### [WHAT YOU HAVE TO DO]
Your answer must consist of the records exactly as given, with no pictures included.

### [SOURCE INFORMATION]

┌────────

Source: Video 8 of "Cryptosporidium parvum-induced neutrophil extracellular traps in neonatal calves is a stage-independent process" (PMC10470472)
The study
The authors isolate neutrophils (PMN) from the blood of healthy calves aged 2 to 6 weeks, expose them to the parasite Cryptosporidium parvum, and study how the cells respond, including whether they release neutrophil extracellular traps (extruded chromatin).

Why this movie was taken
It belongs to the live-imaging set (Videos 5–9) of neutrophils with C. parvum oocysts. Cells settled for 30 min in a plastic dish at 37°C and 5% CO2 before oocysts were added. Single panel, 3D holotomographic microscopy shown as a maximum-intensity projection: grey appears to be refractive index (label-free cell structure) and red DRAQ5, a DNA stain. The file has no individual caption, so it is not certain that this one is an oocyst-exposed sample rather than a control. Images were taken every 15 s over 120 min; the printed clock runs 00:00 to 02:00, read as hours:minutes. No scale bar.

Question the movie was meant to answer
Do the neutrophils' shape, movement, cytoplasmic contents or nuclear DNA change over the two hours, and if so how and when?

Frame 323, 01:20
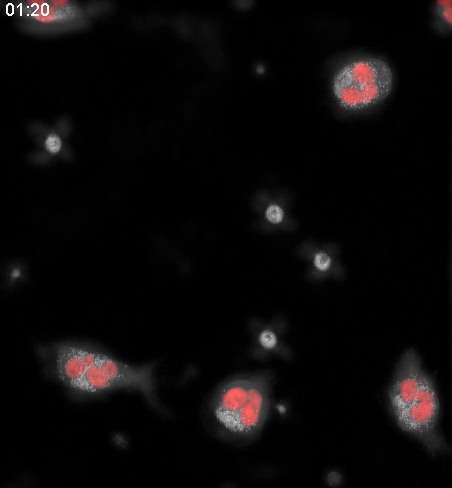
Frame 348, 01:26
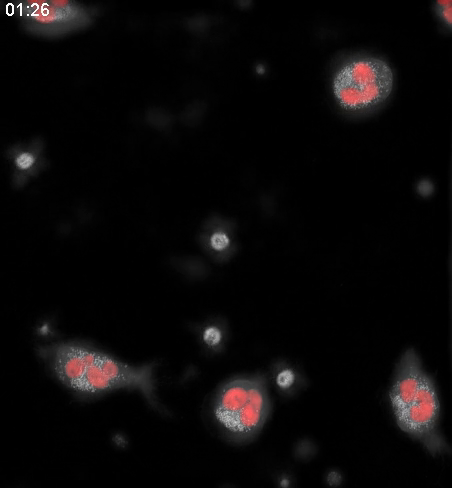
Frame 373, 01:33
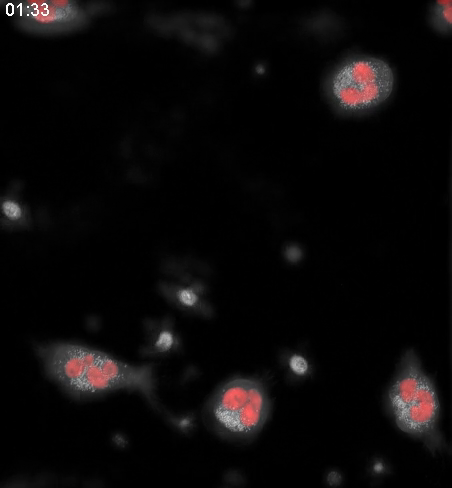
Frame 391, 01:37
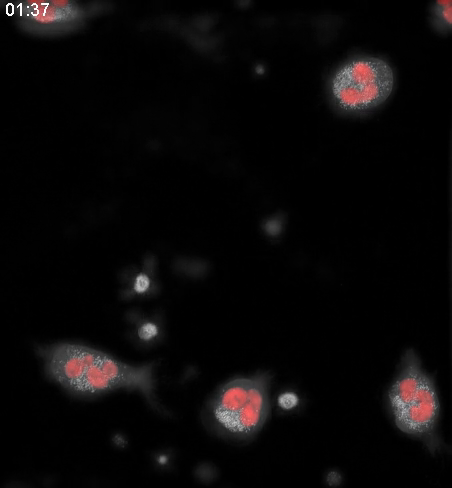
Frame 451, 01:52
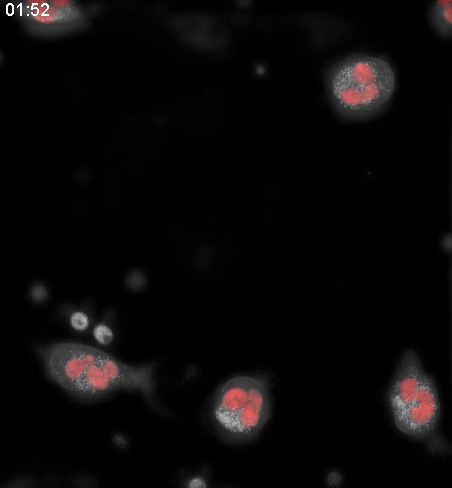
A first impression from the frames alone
Smooth granule-free domes grow in all four neutrophils over the same period, whatever each cell has met. Smooth, curved, granule-poor domes become clear from about 01:20-01:26 in cells with different encounter histories: the lower-middle and left cells had repeated close visitors, while the lower-right cell met few. No cup or binding comes first. The shared timing points to a field-wide cause such as a soluble factor, osmotic drift, light dose or ageing, rather than contact with a particle. The domes stay smooth and last more than 30 min, whereas ordinary blebs usually retract within minutes. They could be an early stage of cortex loosening with the chromatin still lobed, but that is inference.

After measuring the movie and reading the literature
Stalled neutrophils slowly bulge granule-poor domes
In one dish with Cryptosporidium, four of four measured calf neutrophils stopped churning by about 35 minutes and then, starting at different times between roughly 50 and 80 minutes, each slowly pushed out a smooth granule-poor bulge that was still growing when filming ended; the cause is untested.

No test of cause was possible: the files hold no oocyst-free time-lapse, no membrane or actin marker and no 3D series over time. What follows is four cells in one field.

The domes are real. In four of four fully visible neutrophils a smooth, granule-poor lobe with a curved rim grows during the second hour and is still growing at the last frame. The rim advances about 4 to 6.5 pixels in its fastest sectors. Stuck specks keep their position and brightness from 30 to 110 minutes, so drift, focus and display scaling are poor explanations.

The timing in the first reading needs correcting. Fitted onsets are about 53 minutes (lower right), 65 (lower middle), 67 (upper) and 79 (left), and the first and last are clearly separate; a second trace agrees within 7 minutes. Growth shares a broad period, not a moment.

The order of events is informative. Cytoplasmic texture churns at first, then becomes almost fixed by 35 minutes in all four cells and stays so. Domes therefore rise from stalled cells. This order is clear in three; the lower-right edge was already creeping between 30 and 40 minutes.

Several measurements limit the interpretation. Summed projected signal is nearly flat, and the lower-right cell gains no total area while it bulges on one side and retracts on another, which fits redistribution rather than swelling. Two domes grow paler, two brighter. The upper cell expands partly all round. Thresholded nuclear area rises 16 to 24% before falling slightly; lobes never fuse, but nuclear change is not excluded. Particle proximity matches dome timing poorly in the upper and left cells, yet every cell had some close particles before onset and the lower-middle cell had them around onset. A field-wide cause is plausible, not shown.

My best reading, at 45%, is sustained blebbing in stressed, immobilised cells; redistribution and early NETosis follow. Light every 15 seconds, DRAQ5, medium and ageing are confounded with the parasite.

There is no independent repeat: Video 9 is a crop, Video 7 a rendering of this field, and Videos 5 and 6 show the control at one unstated time. The paper's Figure 2 prints these domes, labelled as oocyst-exposed, without comment; its text mentions granule mobilisation and crawling. The nearest paper opened describes protrusions towards the parasite in bovine cells. New here are only the dome's time course and its sequence after arrest; blebbing of stressed or dying cells is ordinary.

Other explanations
1) Redistribution of clear cytoplasm and central gathering of granules without net swelling: 25%. For: near-constant summed signal in L and M; R gains a lobe while retracting elsewhere with no total area gain. Against: L and U gain 21% area.
2) Early NETosis from parasite factors: 20%. For: the paper reports NETs at 180 min; thresholded nuclear area rises 16-24%. Against: lobes do not fuse, late nuclear area falls slightly, no control time-lapse.
3) Local oocyst proximity: 5%. My crude, unvalidated count of frames with a compact particle within 20 px (before 55 / 55-80 / after 80 min): L 7/0/13, M 6/11/15, U 22/1/0, R 19/11/1. For: every cell had some close frames before its onset, and M had 11 around its onset. Against: U had almost none from 55 min on, and L none in the 25 min before 80 min. Proximity is not contact, and contact is not excluded.
4) Activation swelling (PMC11219036, abstract only): under 5%; these cells are stationary.
5) Pure projection or display artefact: under 5%; outer edges advance over darker pixels and stuck specks are stable. A thin dome hidden earlier cannot be excluded.

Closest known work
Nearest opened: PMC8945010 (passages), same group and microscope, bovine PMN with C. parvum, membrane protrusions towards the parasite during NETosis. Same: protrusions in exposed bovine PMN. Left as new: the slow granule-poor dome after arrest, with onsets timed in 4 cells, not visibly aimed at a particle.
PMC10642000 (passages): ovine PMN with fluke antigen; degranulation from 30 min and high-index signal near the nucleus from 4 h; no domes in the passages read.
PMC10418979 (passages): activated neutrophils spread, then nuclei fuse and diameter rises 6-12% from 60 min; lobes do not fuse here.
PMC5423591 (passages): spontaneous death of control neutrophils seen after three hours of imaging.
PMC10486724 (only a reference list returned) and PMC13064307 (hyaline actin-rich front in motile Dictyostelium) are distant.
Abstract openings only: PMC11219036, PMC10051944 and PMC6138659, PMC7817837, PMC3513597.

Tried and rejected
First kymograph lines missed the domes, redrawn in a check. Outermost-gradient tracking jumped between dome and faint lamella, replaced by fixed-threshold sectors; those sectors were picked as the fastest-growing, which favours gain. First speck coordinates were wrong, corrected in a check. Smooth-area metric fails for R. Contact count unvalidated. Rejected: common onset at 80-86 min; a claim that contact plays no part; a claim that nuclei show no change; a claim that all domes dilute.

└────────

### [TASK SOLUTION]
Source: Video 8 of "Cryptosporidium parvum-induced neutrophil extracellular traps in neonatal calves is a stage-independent process" (PMC10470472)
The study
The authors isolate neutrophils (PMN) from the blood of healthy calves aged 2 to 6 weeks, expose them to the parasite Cryptosporidium parvum, and study how the cells respond, including whether they release neutrophil extracellular traps (extruded chromatin).

Why this movie was taken
It belongs to the live-imaging set (Videos 5–9) of neutrophils with C. parvum oocysts. Cells settled for 30 min in a plastic dish at 37°C and 5% CO2 before oocysts were added. Single panel, 3D holotomographic microscopy shown as a maximum-intensity projection: grey appears to be refractive index (label-free cell structure) and red DRAQ5, a DNA stain. The file has no individual caption, so it is not certain that this one is an oocyst-exposed sample rather than a control. Images were taken every 15 s over 120 min; the printed clock runs 00:00 to 02:00, read as hours:minutes. No scale bar.

Question the movie was meant to answer
Do the neutrophils' shape, movement, cytoplasmic contents or nuclear DNA change over the two hours, and if so how and when?

Frame 323, 01:20
Frame 348, 01:26
Frame 373, 01:33
Frame 391, 01:37
Frame 451, 01:52
A first impression from the frames alone
Smooth granule-free domes grow in all four neutrophils over the same period, whatever each cell has met. Smooth, curved, granule-poor domes become clear from about 01:20-01:26 in cells with different encounter histories: the lower-middle and left cells had repeated close visitors, while the lower-right cell met few. No cup or binding comes first. The shared timing points to a field-wide cause such as a soluble factor, osmotic drift, light dose or ageing, rather than contact with a particle. The domes stay smooth and last more than 30 min, whereas ordinary blebs usually retract within minutes. They could be an early stage of cortex loosening with the chromatin still lobed, but that is inference.

After measuring the movie and reading the literature
Stalled neutrophils slowly bulge granule-poor domes
In one dish with Cryptosporidium, four of four measured calf neutrophils stopped churning by about 35 minutes and then, starting at different times between roughly 50 and 80 minutes, each slowly pushed out a smooth granule-poor bulge that was still growing when filming ended; the cause is untested.

No test of cause was possible: the files hold no oocyst-free time-lapse, no membrane or actin marker and no 3D series over time. What follows is four cells in one field.

The domes are real. In four of four fully visible neutrophils a smooth, granule-poor lobe with a curved rim grows during the second hour and is still growing at the last frame. The rim advances about 4 to 6.5 pixels in its fastest sectors. Stuck specks keep their position and brightness from 30 to 110 minutes, so drift, focus and display scaling are poor explanations.

The timing in the first reading needs correcting. Fitted onsets are about 53 minutes (lower right), 65 (lower middle), 67 (upper) and 79 (left), and the first and last are clearly separate; a second trace agrees within 7 minutes. Growth shares a broad period, not a moment.

The order of events is informative. Cytoplasmic texture churns at first, then becomes almost fixed by 35 minutes in all four cells and stays so. Domes therefore rise from stalled cells. This order is clear in three; the lower-right edge was already creeping between 30 and 40 minutes.

Several measurements limit the interpretation. Summed projected signal is nearly flat, and the lower-right cell gains no total area while it bulges on one side and retracts on another, which fits redistribution rather than swelling. Two domes grow paler, two brighter. The upper cell expands partly all round. Thresholded nuclear area rises 16 to 24% before falling slightly; lobes never fuse, but nuclear change is not excluded. Particle proximity matches dome timing poorly in the upper and left cells, yet every cell had some close particles before onset and the lower-middle cell had them around onset. A field-wide cause is plausible, not shown.

My best reading, at 45%, is sustained blebbing in stressed, immobilised cells; redistribution and early NETosis follow. Light every 15 seconds, DRAQ5, medium and ageing are confounded with the parasite.

There is no independent repeat: Video 9 is a crop, Video 7 a rendering of this field, and Videos 5 and 6 show the control at one unstated time. The paper's Figure 2 prints these domes, labelled as oocyst-exposed, without comment; its text mentions granule mobilisation and crawling. The nearest paper opened describes protrusions towards the parasite in bovine cells. New here are only the dome's time course and its sequence after arrest; blebbing of stressed or dying cells is ordinary.

Other explanations
1) Redistribution of clear cytoplasm and central gathering of granules without net swelling: 25%. For: near-constant summed signal in L and M; R gains a lobe while retracting elsewhere with no total area gain. Against: L and U gain 21% area.
2) Early NETosis from parasite factors: 20%. For: the paper reports NETs at 180 min; thresholded nuclear area rises 16-24%. Against: lobes do not fuse, late nuclear area falls slightly, no control time-lapse.
3) Local oocyst proximity: 5%. My crude, unvalidated count of frames with a compact particle within 20 px (before 55 / 55-80 / after 80 min): L 7/0/13, M 6/11/15, U 22/1/0, R 19/11/1. For: every cell had some close frames before its onset, and M had 11 around its onset. Against: U had almost none from 55 min on, and L none in the 25 min before 80 min. Proximity is not contact, and contact is not excluded.
4) Activation swelling (PMC11219036, abstract only): under 5%; these cells are stationary.
5) Pure projection or display artefact: under 5%; outer edges advance over darker pixels and stuck specks are stable. A thin dome hidden earlier cannot be excluded.

Closest known work
Nearest opened: PMC8945010 (passages), same group and microscope, bovine PMN with C. parvum, membrane protrusions towards the parasite during NETosis. Same: protrusions in exposed bovine PMN. Left as new: the slow granule-poor dome after arrest, with onsets timed in 4 cells, not visibly aimed at a particle.
PMC10642000 (passages): ovine PMN with fluke antigen; degranulation from 30 min and high-index signal near the nucleus from 4 h; no domes in the passages read.
PMC10418979 (passages): activated neutrophils spread, then nuclei fuse and diameter rises 6-12% from 60 min; lobes do not fuse here.
PMC5423591 (passages): spontaneous death of control neutrophils seen after three hours of imaging.
PMC10486724 (only a reference list returned) and PMC13064307 (hyaline actin-rich front in motile Dictyostelium) are distant.
Abstract openings only: PMC11219036, PMC10051944 and PMC6138659, PMC7817837, PMC3513597.

Tried and rejected
First kymograph lines missed the domes, redrawn in a check. Outermost-gradient tracking jumped between dome and faint lamella, replaced by fixed-threshold sectors; those sectors were picked as the fastest-growing, which favours gain. First speck coordinates were wrong, corrected in a check. Smooth-area metric fails for R. Contact count unvalidated. Rejected: common onset at 80-86 min; a claim that contact plays no part; a claim that nuclei show no change; a claim that all domes dilute.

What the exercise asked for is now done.